Charlie Ferster’s push turned 1957 hallway talk into JEAB, proving one vocal BCBA can launch a lasting tool for the field.
01Research in Context
What this study did
Kelleher et al. (1987) tells a short story. They explain how Charlie Ferster turned hallway chats into a real journal. The paper is a memoir, not an experiment. It covers the 1957 Eastern Psychological Association meeting and the mail that followed.
What they found
The key point: one determined leader can spark a field-wide tool. Ferster kept the group focused. His push changed loose talk into the first issue of JEAB in 1958. The study shows personal drive in action, not graphs or data.
How this fits with other research
Horton (1987) tells the same birth story but keeps the spotlight on the group, not Ferster. Both papers agree on the date and place; they just pick different heroes. Coleman (1987) adds another slice. It recalls how authors mailed in small checks to fund early issues. Together the three 1987 pieces form a full picture: leader, meeting, and money.
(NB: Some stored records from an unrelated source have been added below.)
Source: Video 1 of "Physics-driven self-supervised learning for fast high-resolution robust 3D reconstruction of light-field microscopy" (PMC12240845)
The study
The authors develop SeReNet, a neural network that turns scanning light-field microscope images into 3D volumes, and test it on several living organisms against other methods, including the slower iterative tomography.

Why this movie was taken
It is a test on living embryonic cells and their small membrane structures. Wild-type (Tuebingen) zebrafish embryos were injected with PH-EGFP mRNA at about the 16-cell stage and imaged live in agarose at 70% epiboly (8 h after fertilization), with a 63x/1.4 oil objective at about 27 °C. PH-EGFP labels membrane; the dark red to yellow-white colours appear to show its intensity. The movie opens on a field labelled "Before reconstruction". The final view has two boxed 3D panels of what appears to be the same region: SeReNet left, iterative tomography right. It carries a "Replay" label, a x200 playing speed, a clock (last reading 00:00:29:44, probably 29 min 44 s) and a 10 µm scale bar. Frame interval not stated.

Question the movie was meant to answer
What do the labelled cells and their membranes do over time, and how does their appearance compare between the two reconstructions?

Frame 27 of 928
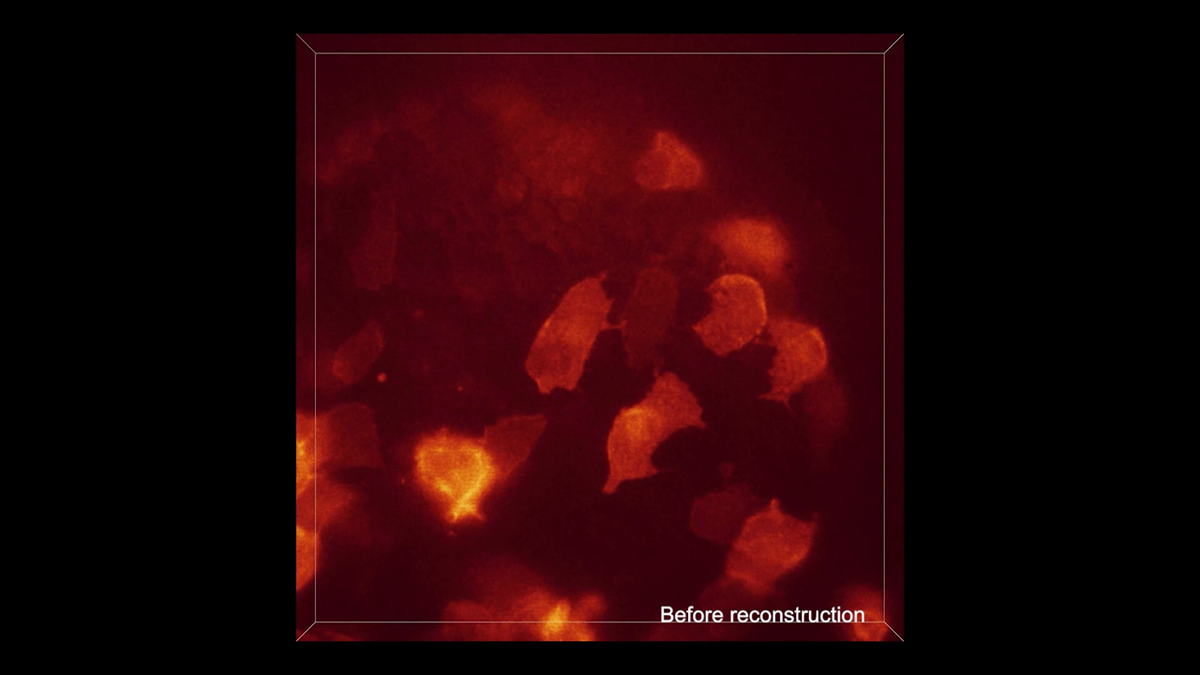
This is a zebrafish gastrula at 70% epiboly, when the blastoderm spreads over the yolk while mesoderm and endoderm precursors move inward and migrate beneath the outer layers. In other work, these cells move with a mix of lamellipodia, filopodia and pressure-driven blebs (PMC2994655). PH domains bind phosphoinositide lipids on the inner face of the plasma membrane, so PH-EGFP should outline such protrusions. The title card gives the subject as migrasome formation, so the structures to watch for are the thin retraction fibres that migrating cells leave behind and the membrane vesicles that form on them.

The embryo is mosaic: labelled cells stand singly or in small groups, as expected if only some descendants inherited mRNA injected at about the 16-cell stage. The dark gaps therefore probably hold unlabelled cells as well as fluid. Unequal mRNA inheritance may explain why one cell far outshines its neighbours, though depth also matters, since the hazy cells lie out of focus before reconstruction.

Several cells are irregular or elongated, with pointed corners and short spikes. Two neighbours each have one smooth, rounded side and one ragged, spiky side, suggesting polarity, but a still image cannot tell advancing protrusions from retracting tails. Small bright spots between cells may be membrane fragments or vesicles.

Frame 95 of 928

Laties (2008) jumps ahead fifty years. It keeps the Ferster tale, then updates it with editor lists, gender shifts, and free online archives. The new data do not erase the old story; they simply extend it. Saville et al. (2002) counts articles from 1958-1999. Their charts show trends the 1987 story could only guess at. Again, no clash—just a later layer of detail.
Why it matters
If you train new BCBAs, this paper is a quick morale boost. Share it to show that one persistent voice can create a resource the field still uses. Pair it with Laties (2008) for a before-and-after view in your history lesson. Use the tale to nudge shy grads: step up, speak out, keep the mailing list going.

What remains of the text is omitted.